### WHAT THE EXERCISE ASKS
Omit the pictures, then write out every entry exactly as it reads.

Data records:
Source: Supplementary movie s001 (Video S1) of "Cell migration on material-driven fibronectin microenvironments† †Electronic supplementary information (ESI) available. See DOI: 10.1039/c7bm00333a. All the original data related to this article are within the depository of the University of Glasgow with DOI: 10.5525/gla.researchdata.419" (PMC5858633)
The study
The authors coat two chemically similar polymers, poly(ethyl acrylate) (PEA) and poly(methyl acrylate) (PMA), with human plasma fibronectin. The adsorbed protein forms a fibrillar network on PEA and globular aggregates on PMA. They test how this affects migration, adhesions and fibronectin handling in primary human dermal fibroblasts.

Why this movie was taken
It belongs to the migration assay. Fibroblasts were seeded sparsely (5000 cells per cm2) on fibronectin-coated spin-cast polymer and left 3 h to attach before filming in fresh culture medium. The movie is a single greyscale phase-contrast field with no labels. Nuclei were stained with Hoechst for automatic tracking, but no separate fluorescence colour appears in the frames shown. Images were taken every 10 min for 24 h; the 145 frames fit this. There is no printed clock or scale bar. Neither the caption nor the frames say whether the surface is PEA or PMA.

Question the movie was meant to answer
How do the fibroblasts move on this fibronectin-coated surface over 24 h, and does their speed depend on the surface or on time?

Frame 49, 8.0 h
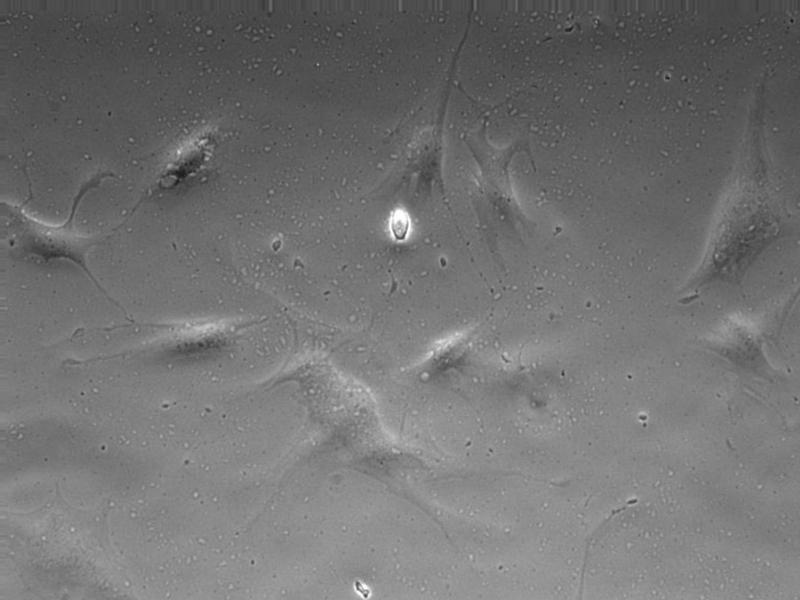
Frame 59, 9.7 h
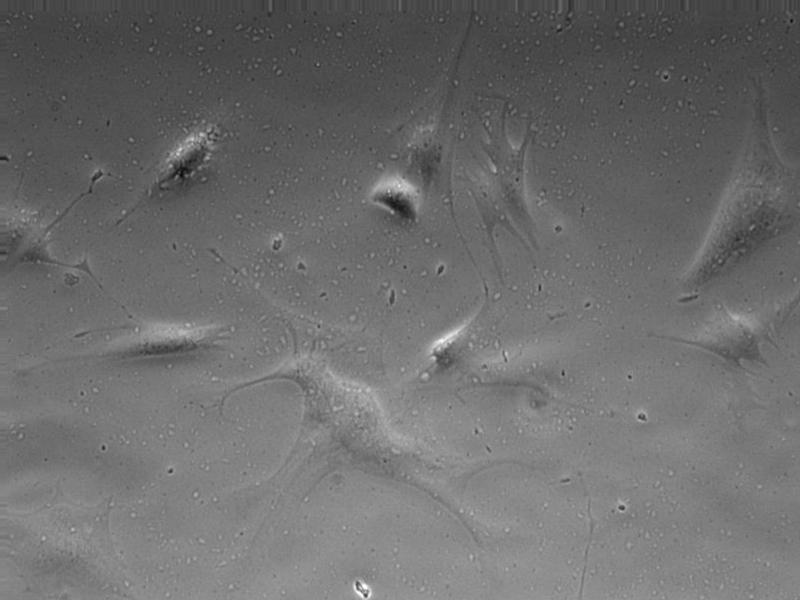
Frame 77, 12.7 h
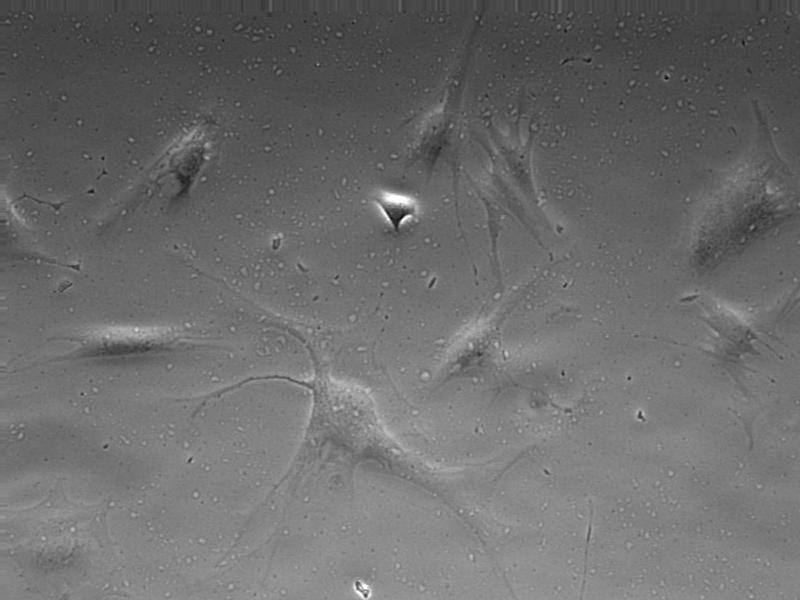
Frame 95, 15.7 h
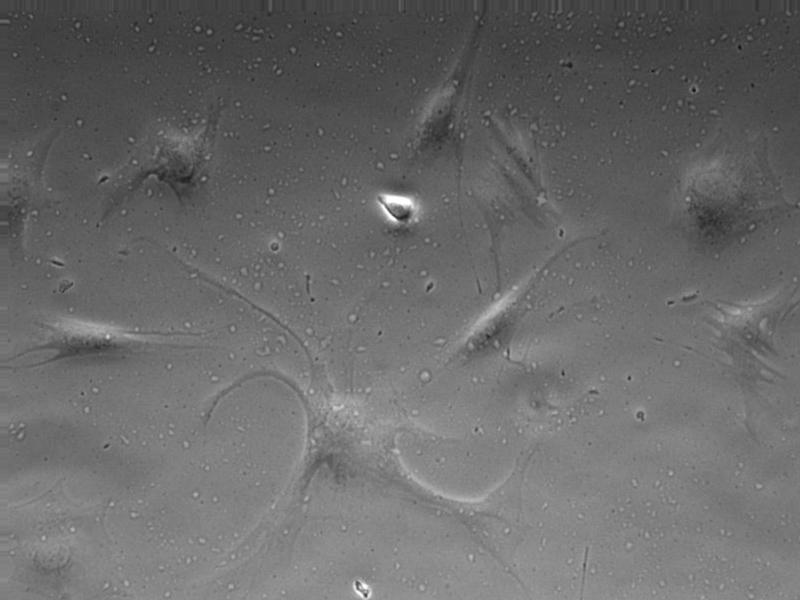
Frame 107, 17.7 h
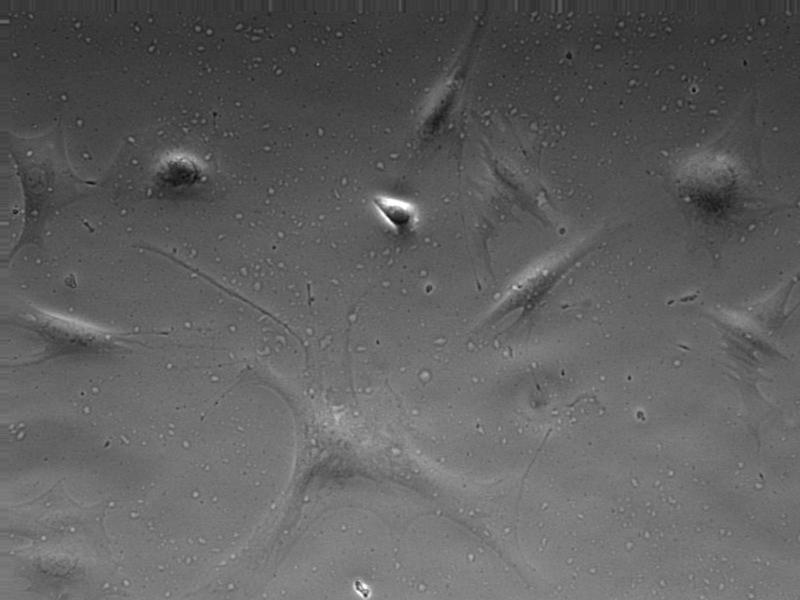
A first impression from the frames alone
A repeatedly collapsing cell returns to the same spot, even from a displaced position and without a visible foot there. Seen: the spheres near 7.5, 11.5, 16.3 and 23.2 h lie within a small fraction of a rounded cell's width of one another. Between collapses the spread body sits up to about one diameter closer to the elongated neighbour (crescent at 8.8 to 10.8 h, compact cell at 15.7 h). At 10.8 h and 15.7 h no foot is visible at the home spot, yet by 11.5 h and 16.3 h the sphere is back on it. Simple recoil onto the surviving visible anchor should have left the cell in the upper position. Inference: a sub-resolution elastic tether (retraction fibre or membrane nanotube), a locally stickier fibronectin patch, or a shallow dip in the spin-cast film that collects a loose cell. Each gives a different return path.

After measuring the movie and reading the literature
A fibroblast keeps returning to one foothold
One weakly spread skin fibroblast shuttled over a short range for 24 hours; in 6 of its 8 late trips to the lower end a visible foot reached the place first, so no hidden tether is needed there, but two trips, the very ones the first reader flagged, were completed while round without a foot seen reaching it.

This rests on one cell. It is a small, thick fibroblast on the fibrillar fibronectin (PEA) surface, identified by matching the field to Fig. 2a, and it moves up and down a short axis below an elongated neighbour.

The first reader noticed four spheres on nearly one spot. The four are close: 4.7 px scatter against 16.1 px for all later positions, with negligible drift. They are also a choice. Counting all six clear spheres gives p = 0.65, and all ten compact episodes p = 0.70. Rounding is therefore not tied to one spot. The cell is confined relative to most shuffled walks, but not when blocks are as long as a cycle (p = 0.23).

How does it get back? I looked at every late trip to the lower end. In 6 of 8 a dark foot reaches within about 5 px of the place before or as the body arrives, and four of those trips never produce a full sphere. The place is a recurrent foothold, and ordinary crawling, extend, attach, release the rear, is enough for these.

The remaining two trips are the ones the reader flagged. After 10.8 h a new foot does appear in the next two frames, which the stills missed, but it stops about 15-18 px short; the cell then rounds and travels 18 px more with no foot seen. After 15.7 h no leading foot is resolved, and the only visible fibre trails away from home. A brief or hidden foot is the simplest reading, but it is inferred. Each return takes about 40 min, which speaks against a snapping tether without excluding a slow, invisible one.

Why the foothold recurs is untested. Fig. S6 shows that the fibronectin layer on PEA has micrometre-scale holes even without cells, so a surface feature is plausible. The cell's own footprint is also plausible: MDCK cells on fibronectin tracks reverse at the edge of visited ground. Against it here, Fig. 5b shows no increase of reorganisation with time on PEA. Rounding after partial loss of adhesion is known.

The other movie has no comparable cell, and the paper shows this cell without comment. Imaging every few seconds through a return, with an adhesion label and fibronectin staining of the spot, would decide.

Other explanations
The cause of recurrence overlaps with the best explanation, so these do not sum to 1.
1. Sticky or structured surface patch, 0.25. For: the foothold recurs in 6 of 8 excursions, next to a cluster of specks, with speckle there from the first frames; Fig. S6 shows micrometre-scale dark holes in the fibronectin layer on PEA without cells, so the surface is not uniform. Against: upper corners also recur by eye; the spot itself was never imaged for fibronectin.
2. Own footprint memory, 0.3. For: back-and-forth over visited ground; known in other cells. Against: confinement is not significant with blocks as long as a cycle (p = 0.23); no regular period (autocorrelation about 0.17); Fig. 5b shows no rise in fibronectin reorganisation on PEA between 6 and 22 h.
3. Elastic tether or nanotube, 0.08. For: the two returns without a foot reaching the spot. Against: about 40 min, no strand toward home, a trailing strand pointing away at 96-98. Not excluded below resolution.
4. Shallow dip, 0.06. For: round movement at 69-71 and 95-98; film defects exist on PEA. Against: the sphere leaves within 10-40 min and compact forms sit elsewhere. No height data at this place.
5. Selection of the tightest turning points: contributes for certain (p = 0.65-0.70 when all are counted).
6. Drift: excluded.

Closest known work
Nearest opened: PMC8257581 (passages), Cell migration guided by long-lived spatial memory. Same: back-and-forth within visited ground. Differs: many MDCK cells on micropatterned fibronectin tracks, footprint tested with conditioned substrates and staining. Left as new here: one unpatterned dermal fibroblast that sometimes rounds fully at the lower reversal and re-uses one foothold; no mechanism.
PMC10165398 (passages), Dynamics of cell rounding during detachment. Same: contractile rounding with retraction fibres after partial loss of adhesion. Differs: enzyme-forced, no repeated return.
Abstract or opening only, not opened: PMC7614879 (retraction fibres and memory in mitotic rounding); PMC5436877 (protrusion-retraction model on fibronectin).

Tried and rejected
Automatic foot-tip tracking by two methods: contaminated by debris and phase shadow. Background-subtracted segmentation: merged the neighbour and left a ghost. Dip search in the median image: obscured by the ghost, specks only. Bright-blob census in s002: did not isolate round cells. Regular period: weak. My earlier claim that a foot precedes two of three flagged returns was too generous: at 67-68 it stops about 15-18 px short. My earlier single confinement p of 0.0002 was for one block length; it weakens to 0.23 at the longest. No control track of neighbouring cells was made.

### COMPLETED TASK
Source: Supplementary movie s001 (Video S1) of "Cell migration on material-driven fibronectin microenvironments† †Electronic supplementary information (ESI) available. See DOI: 10.1039/c7bm00333a. All the original data related to this article are within the depository of the University of Glasgow with DOI: 10.5525/gla.researchdata.419" (PMC5858633)
The study
The authors coat two chemically similar polymers, poly(ethyl acrylate) (PEA) and poly(methyl acrylate) (PMA), with human plasma fibronectin. The adsorbed protein forms a fibrillar network on PEA and globular aggregates on PMA. They test how this affects migration, adhesions and fibronectin handling in primary human dermal fibroblasts.

Why this movie was taken
It belongs to the migration assay. Fibroblasts were seeded sparsely (5000 cells per cm2) on fibronectin-coated spin-cast polymer and left 3 h to attach before filming in fresh culture medium. The movie is a single greyscale phase-contrast field with no labels. Nuclei were stained with Hoechst for automatic tracking, but no separate fluorescence colour appears in the frames shown. Images were taken every 10 min for 24 h; the 145 frames fit this. There is no printed clock or scale bar. Neither the caption nor the frames say whether the surface is PEA or PMA.

Question the movie was meant to answer
How do the fibroblasts move on this fibronectin-coated surface over 24 h, and does their speed depend on the surface or on time?

Frame 49, 8.0 h
Frame 59, 9.7 h
Frame 77, 12.7 h
Frame 95, 15.7 h
Frame 107, 17.7 h
A first impression from the frames alone
A repeatedly collapsing cell returns to the same spot, even from a displaced position and without a visible foot there. Seen: the spheres near 7.5, 11.5, 16.3 and 23.2 h lie within a small fraction of a rounded cell's width of one another. Between collapses the spread body sits up to about one diameter closer to the elongated neighbour (crescent at 8.8 to 10.8 h, compact cell at 15.7 h). At 10.8 h and 15.7 h no foot is visible at the home spot, yet by 11.5 h and 16.3 h the sphere is back on it. Simple recoil onto the surviving visible anchor should have left the cell in the upper position. Inference: a sub-resolution elastic tether (retraction fibre or membrane nanotube), a locally stickier fibronectin patch, or a shallow dip in the spin-cast film that collects a loose cell. Each gives a different return path.

After measuring the movie and reading the literature
A fibroblast keeps returning to one foothold
One weakly spread skin fibroblast shuttled over a short range for 24 hours; in 6 of its 8 late trips to the lower end a visible foot reached the place first, so no hidden tether is needed there, but two trips, the very ones the first reader flagged, were completed while round without a foot seen reaching it.

This rests on one cell. It is a small, thick fibroblast on the fibrillar fibronectin (PEA) surface, identified by matching the field to Fig. 2a, and it moves up and down a short axis below an elongated neighbour.

The first reader noticed four spheres on nearly one spot. The four are close: 4.7 px scatter against 16.1 px for all later positions, with negligible drift. They are also a choice. Counting all six clear spheres gives p = 0.65, and all ten compact episodes p = 0.70. Rounding is therefore not tied to one spot. The cell is confined relative to most shuffled walks, but not when blocks are as long as a cycle (p = 0.23).

How does it get back? I looked at every late trip to the lower end. In 6 of 8 a dark foot reaches within about 5 px of the place before or as the body arrives, and four of those trips never produce a full sphere. The place is a recurrent foothold, and ordinary crawling, extend, attach, release the rear, is enough for these.

The remaining two trips are the ones the reader flagged. After 10.8 h a new foot does appear in the next two frames, which the stills missed, but it stops about 15-18 px short; the cell then rounds and travels 18 px more with no foot seen. After 15.7 h no leading foot is resolved, and the only visible fibre trails away from home. A brief or hidden foot is the simplest reading, but it is inferred. Each return takes about 40 min, which speaks against a snapping tether without excluding a slow, invisible one.

Why the foothold recurs is untested. Fig. S6 shows that the fibronectin layer on PEA has micrometre-scale holes even without cells, so a surface feature is plausible. The cell's own footprint is also plausible: MDCK cells on fibronectin tracks reverse at the edge of visited ground. Against it here, Fig. 5b shows no increase of reorganisation with time on PEA. Rounding after partial loss of adhesion is known.

The other movie has no comparable cell, and the paper shows this cell without comment. Imaging every few seconds through a return, with an adhesion label and fibronectin staining of the spot, would decide.

Other explanations
The cause of recurrence overlaps with the best explanation, so these do not sum to 1.
1. Sticky or structured surface patch, 0.25. For: the foothold recurs in 6 of 8 excursions, next to a cluster of specks, with speckle there from the first frames; Fig. S6 shows micrometre-scale dark holes in the fibronectin layer on PEA without cells, so the surface is not uniform. Against: upper corners also recur by eye; the spot itself was never imaged for fibronectin.
2. Own footprint memory, 0.3. For: back-and-forth over visited ground; known in other cells. Against: confinement is not significant with blocks as long as a cycle (p = 0.23); no regular period (autocorrelation about 0.17); Fig. 5b shows no rise in fibronectin reorganisation on PEA between 6 and 22 h.
3. Elastic tether or nanotube, 0.08. For: the two returns without a foot reaching the spot. Against: about 40 min, no strand toward home, a trailing strand pointing away at 96-98. Not excluded below resolution.
4. Shallow dip, 0.06. For: round movement at 69-71 and 95-98; film defects exist on PEA. Against: the sphere leaves within 10-40 min and compact forms sit elsewhere. No height data at this place.
5. Selection of the tightest turning points: contributes for certain (p = 0.65-0.70 when all are counted).
6. Drift: excluded.

Closest known work
Nearest opened: PMC8257581 (passages), Cell migration guided by long-lived spatial memory. Same: back-and-forth within visited ground. Differs: many MDCK cells on micropatterned fibronectin tracks, footprint tested with conditioned substrates and staining. Left as new here: one unpatterned dermal fibroblast that sometimes rounds fully at the lower reversal and re-uses one foothold; no mechanism.
PMC10165398 (passages), Dynamics of cell rounding during detachment. Same: contractile rounding with retraction fibres after partial loss of adhesion. Differs: enzyme-forced, no repeated return.
Abstract or opening only, not opened: PMC7614879 (retraction fibres and memory in mitotic rounding); PMC5436877 (protrusion-retraction model on fibronectin).

Tried and rejected
Automatic foot-tip tracking by two methods: contaminated by debris and phase shadow. Background-subtracted segmentation: merged the neighbour and left a ghost. Dip search in the median image: obscured by the ghost, specks only. Bright-blob census in s002: did not isolate round cells. Regular period: weak. My earlier claim that a foot precedes two of three flagged returns was too generous: at 67-68 it stops about 15-18 px short. My earlier single confinement p of 0.0002 was for one block length; it weakens to 0.23 at the longest. No control track of neighbouring cells was made.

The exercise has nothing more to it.